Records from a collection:
========================
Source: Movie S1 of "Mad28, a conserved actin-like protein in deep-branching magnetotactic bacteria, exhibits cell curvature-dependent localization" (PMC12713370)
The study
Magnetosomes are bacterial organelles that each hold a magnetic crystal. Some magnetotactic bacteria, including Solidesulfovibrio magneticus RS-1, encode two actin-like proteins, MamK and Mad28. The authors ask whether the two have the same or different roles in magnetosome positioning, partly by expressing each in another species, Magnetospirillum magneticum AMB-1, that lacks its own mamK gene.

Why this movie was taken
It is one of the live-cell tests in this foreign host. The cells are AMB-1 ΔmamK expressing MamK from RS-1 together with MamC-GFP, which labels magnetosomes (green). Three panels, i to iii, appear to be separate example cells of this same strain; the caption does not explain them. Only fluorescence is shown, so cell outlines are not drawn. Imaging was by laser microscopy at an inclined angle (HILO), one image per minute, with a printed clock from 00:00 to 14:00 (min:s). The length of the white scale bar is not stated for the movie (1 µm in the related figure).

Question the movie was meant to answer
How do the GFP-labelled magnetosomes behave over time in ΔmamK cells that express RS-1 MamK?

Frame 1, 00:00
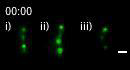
Magnetosomes in AMB-1 are pockets of inner membrane, each about 50 nm across, in which the cell grows a magnetite crystal. Lined up along the cell, their moments add into a compass needle that turns the swimming bacterium along Earth's field. From other work, AMB-1's own MamK forms filaments whose ATPase activity is needed to keep magnetosomes still; without MamK, most cells have scattered magnetosomes that wander within minutes (PMC5550748). Here RS-1 MamK is the replacement, so the test is whether a distant homologue, which normally works alongside Mad28, can engage AMB-1 magnetosomes and either hold or move them. MamC-GFP sits in the magnetosome membrane, so it reports the organelles, while the MamK filaments themselves are unseen.

At the start, all three cells carry their magnetosomes in about three separate groups strung along what is probably the long axis. Gaps alone say little about the replacement, because wild-type AMB-1 also builds a chain with gaps (PMC9512821). Each group is blurred to roughly half the scale bar, so it could hold several magnetosomes. Cell ii has three strong groups, while cells i and iii each have one dominant group and weaker ones, suggesting uneven sharing of magnetosomes or of MamC-GFP. Fainter signal bridges some groups in i and ii, possibly sparse magnetosomes. A still frame cannot tell anchored groups from moving ones; their positions over the coming minutes will.

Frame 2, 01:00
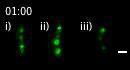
The magnetosome groups hold their places within each cell over this first minute. All three cells shift sideways together by about a quarter of the scale bar, which is drift of the field rather than transport. Once that shift is discounted, the three MamC-GFP groups in each cell keep their order and nearly the same spacing, and the dominant group in cells i and iii stays dominant. The slight changes in spot shape in cell ii, and in the faint signal between groups, are too small to count as magnetosomes moving, splitting or merging.

This is what anchored organelles would look like, and RS-1 MamK filaments may be doing the holding. Magnetic attraction between crystals could keep a group together, but would not by itself fix one group relative to another. Connection to the inner membrane is a weaker candidate, since magnetosomes in AMB-1 cells lacking MamK wander at rates close to simple diffusion (PMC5550748). Even there a single one-minute step can be small, so one interval is too short to decide.

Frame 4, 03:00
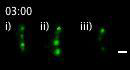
The magnetosome groups still keep their arrangement within each cell, so three minutes in there is no sign of wandering. The clearest movement is in cell i, between 02:00 and 03:00: its whole row of MamC-GFP groups slides mostly lengthwise by about a sixth of the scale bar, with the distance between its end groups unchanged. Cell ii's row slips about a tenth of the bar obliquely, the opposite way along its length, while cell iii's stays still. One shift common to all three cannot explain this. Either the cells slipped on their support or, if the panels were cropped from separate or rotated fields, each drifted its own way; without outlines, a row sliding as one unit inside a still cell cannot be excluded.

Independently diffusing groups should change their spacing, and these barely do. The largest change is in cell iii, whose faint far group has settled slightly farther from the dominant one than at the start, by less than a tenth of the bar. That strengthens the case for magnetosomes being held in place, and RS-1 MamK remains a plausible anchor. The weaker groups in cell iii vary in brightness by about a tenth, too little to read as loss of magnetosomes.

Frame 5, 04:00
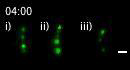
Magnetosome groups in all three cells are still locked in place relative to one another. Each row of MamC-GFP groups moves lengthwise by about a seventh of the scale bar, cells i and iii one way and cell ii the other, and cell i's row moves about as far sideways as well. Yet the spacing within each row changes by less than a tenth of the bar. Even the faint signal beyond cell i's dominant group travels with its neighbours. Independent diffusion or transport of single groups would alter those gaps, so whole-cell or stage movement is more likely.

The weak groups in cell iii persist at about their earlier strength, so no magnetosomes have visibly been lost. The result fits RS-1 MamK holding AMB-1 magnetosomes in place. This movie has no cell lacking any MamK, but in other work such AMB-1 cells, filmed the same way, mostly had wandering magnetosomes (PMC5550748). Whatever membrane connection remains in those cells is evidently not enough on its own.

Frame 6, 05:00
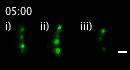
The magnetosome groups remain fixed relative to one another at five minutes. Cell i's whole row, including the faint signal beyond its dominant group, shifts sideways by about a tenth of the scale bar. Cell iii's row moves a similar distance, mainly lengthwise, while cell ii's barely moves. Within each cell the gaps between MamC-GFP groups stay almost the same, so this is probably cells or fields shifting. A small roll of cell i could also carry a row near its membrane sideways.

Lasting order says something about the hold. In AMB-1 without MamK, foci diffuse at about 0.02 µm²/min when bright and 0.1 µm²/min when faint (PMC5550748). Over five minutes that would carry them roughly 0.4 to 1 µm along the cell, about half to one scale bar if the bar is 1 µm. Here the gaps have changed by about a tenth of the bar or less, including those of the faint groups, so the groups are tethered or strongly confined. RS-1 MamK could do this even if its filaments turn over, provided enough contacts persist. One image per minute would miss brief excursions that return.

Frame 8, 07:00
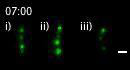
Halfway through the movie, the magnetosomes are still held in the same separate groups. The arrangement is nearly still until 06:00; then cells i and ii shift slightly one way along their length and cell iii the other. The gaps between MamC-GFP groups change by less than about a tenth of the scale bar, too little to tell from spot flicker, so cell or field movement remains the likely cause. The dominant groups in cells i and iii change shape slightly, but nothing separates or joins.

In a related species, M. gryphiswaldense, magnetosome chains are carried from the new pole toward midcell, probably by treadmilling MamK filaments (PMC5059902). Wild-type AMB-1 behaves differently: its magnetosomes stay in static, separate spots, and the proteins McaA and McaB help keep its chain fragmented (PMC9512821). The still, gapped rows here therefore resemble the normal host state, and the absence of gathering is not by itself a shortcoming of RS-1 MamK. If it is engaged, RS-1 MamK looks like an anchor rather than a transporter on this timescale, although slow transport could still be missed in seven minutes.

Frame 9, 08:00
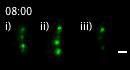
The magnetosome groups stay in register for another minute, with no group moving on its own. The rows in cells i and iii each shift by about an eighth of the scale bar, obliquely and in opposite sideways directions, while cell ii's stays put. The distance between the end groups in each cell is essentially unchanged, so the hold on the organelles survives these small displacements, which probably come from the cell or field.

The MamC-GFP signal weakens by about a fifth to a quarter in cell i's end group farthest from its dominant one and in cell iii's far group, yet both remain in place. Cell i's group was about as dim at 04:00 and 05:00 and brightened in between, so bleaching is a poor explanation. A slight tilt or roll of the cell within the thin HILO illumination, or a small focus change, would dim some groups and could also shift the row sideways. Magnetosomes leaving a group is less likely, since no signal appears elsewhere to account for them.

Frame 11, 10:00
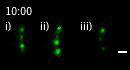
The magnetosome groups keep their places through ten minutes, and the groups that dimmed at 08:00 have recovered. By 09:00 MamC-GFP is stronger again in cell i's end group and in cell iii's far minor group, and both hold that gain at 10:00. Bleaching would not reverse and lost magnetosomes would hardly return to the same spot, so a change in focus or cell tilt now looks the better explanation.

Cells i and iii both slide lengthwise at 09:00 and then move partly or wholly back, while the distance between their end groups stays nearly constant. Back-and-forth motion of a whole row suggests cell or field movement rather than directed transport.

In cell ii, the end group farthest from the other two looks slightly drawn out toward them at 10:00. The signal just beyond it is no stronger than in earlier minutes and its distance from the middle group is unchanged. This is therefore poor evidence for magnetosomes spreading out of the group; tilt or image compression could redraw its outline.

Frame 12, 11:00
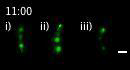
The magnetosomes in cell ii make their largest lengthwise move so far, and they make it together: the two neighbouring groups travel about three tenths of the scale bar and the far end group almost as far, about a quarter. The gap between the far and middle groups shortens by only about a twentieth of the bar, which is within the scatter of earlier minutes. A row that slides this far with its spacing kept is what a moving cell or field would give, and it shows how firmly the groups are held relative to one another.

The far end group now appears as an oblique streak. Its detail is finer than the microscope could resolve and the other groups show nothing like it, so image compression probably shaped it. Magnetosomes strung along a short filament are possible but not shown. Nothing detaches from the group.

Cell i's row shifts sideways together and cell iii's hardly moves, so the magnetosomes remain held in both.

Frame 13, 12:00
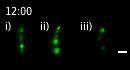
The magnetosomes in cell ii move together again, by about a quarter of the scale bar obliquely to the row, reversing most of the lengthwise slide of the previous minute. The far end group travels slightly farther than the others and now lies nearest to the middle group of any time so far, about a tenth of the bar closer than at 10:00. Its MamC-GFP signal is also the weakest yet, about a quarter below its usual level, while the other two groups keep theirs. A small tilt or bend at that end of the cell would explain both, since it foreshortens the gap and takes the group partly out of the thin illumination. A short slide of this group toward its neighbour remains possible, but one step of this size is not transport.

The end group is still an oblique streak, with faint broken signal between it and the middle group. That signal is no stronger than in earlier minutes, so it gives no sign of magnetosomes leaving the group.

Cell i's groups shift slightly together and cell iii's barely move. Holding therefore survives repeated displacement of the row.

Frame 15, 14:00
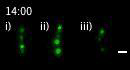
The magnetosomes finish the fourteen minutes in the same groups and order they began in, so none has been carried along its cell or gathered into a single chain. Cell i's row drifts only slightly. Cell ii's shifts sideways by about an eighth of the scale bar. Cell iii's swings sideways by about a seventh of the bar at 13:00, then moves obliquely by a quarter by 14:00, with its groups staying together.

In cell ii, the far end group recovers its brightness and its usual distance from the middle group over these two minutes, and it is compact again by 14:00. The approach and dimming were therefore reversible, as a passing tilt or bend of the cell would be, and not the start of transport. The streak went with them, so it is no evidence for magnetosomes strung on a filament.

Overall, magnetosome positioning is static here, as in wild-type AMB-1 and unlike most cells lacking MamK in other work (PMC5550748). That fits RS-1 MamK anchoring AMB-1 magnetosomes, although matched ΔmamK cells from the same experiment would be needed to prove it.

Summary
Magnetosomes are inner-membrane pockets that each grow a magnetite crystal; a line of them turns the swimming cell along a magnetic field. From other work, AMB-1's own MamK needs its ATPase activity to keep magnetosomes in place (PMC5550748). Here RS-1 MamK substitutes for it, unseen, while MamC-GFP reports the organelles.

At 00:00 each cell holds about three main magnetosome groups, with gaps or faint signal between them. The same groups, in the same order, are present at 04:00, 07:00, 11:00 and 14:00. Whole rows shift repeatedly, by up to about three tenths of the scale bar in a minute, but spacing within them changes by only about a tenth of the bar, so cells or fields probably moved rather than individual organelles. MamC-GFP shows no steady bleaching; weak groups in cells i and iii dimmed at 08:00 and recovered by 09:00, probably through tilt or focus. In cell ii the far end group came about a tenth of the bar closer to its neighbour by 12:00 and dimmed by about a quarter, then regained distance and brightness by 14:00, as a passing tilt or bend of the cell would give. Its streak-like outline at 11:00 and 12:00 is probably image compression. No group visibly split, merged or travelled along its cell.

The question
In these ΔmamK cells expressing RS-1 MamK, the labelled magnetosomes are essentially static for fourteen minutes. The clearest evidence is 00:00 against 14:00: the distance between end groups is the same within about a twentieth of the scale bar in all three cells. Frames at 04:00 and 07:00 show the same order.

The movie answers clearly how the groups behave in these three cells. It answers only partly what RS-1 MamK does, because no cells without MamK are shown. Two comparisons favour anchoring. In published ΔmamK cells imaged the same way, about 70% had moving magnetosomes, and foci diffused at 0.02 to 0.1 µm²/min (PMC5550748), enough to travel roughly 0.7 to 1.7 µm in fourteen minutes. In this study's companion movie of the same host expressing RS-1 Mad28, groups in two of the three cells visibly change position or shape between frames, although one bright group stays put. Membrane attachment or magnetic attraction alone is thus a poor explanation, though a minority of ΔmamK cells are static too, and three chosen cells cannot give a frequency. Exchange within a group, brief excursions or slow transport could be missed.

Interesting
1. RS-1 MamK may restore the host's own pattern. Gaps persist from 00:00 to 14:00, and wild-type AMB-1 also keeps static magnetosomes in a gapped chain, set by McaA and McaB acting with MamK (PMC9512821). RS-1 MamK might anchor magnetosomes at sites those proteins choose. I am confident of the gaps, unsure of the cause. Expressing RS-1 MamK in cells that also lack McaA and McaB, beside an ATPase-dead version, would test this. AMB-1 also has a second MamK-like protein that probably forms filaments in ΔmamK cells (PMC2818848), so it should be deleted as well.

2. The middle group in cells ii and iii sits a fifth to a third of the scale bar to one side of a line between the end groups throughout. The row may follow the curved membrane of a spiral cell; McaA marks the positively curved membrane in AMB-1 (PMC9512821). Confidence is high for the offset and low for the cause. A membrane dye with three-dimensional imaging, or cryo-electron tomography, would show the path.

3. Weak signal recurs between groups in cell ii, near the middle group, and beyond cell i's dominant group. It could be sparse or immature magnetosomes held along the same track, or MamC-GFP in plain membrane. Confidence is low, partly because the signal beyond cell i's group changes with the row's position in the image, as compression would cause. Correlative tomography would identify it, and bleaching one group would reveal exchange.
========================
What to do => Go through the data and count every line where the word "possible" appears. Give only that count.

Output below => 2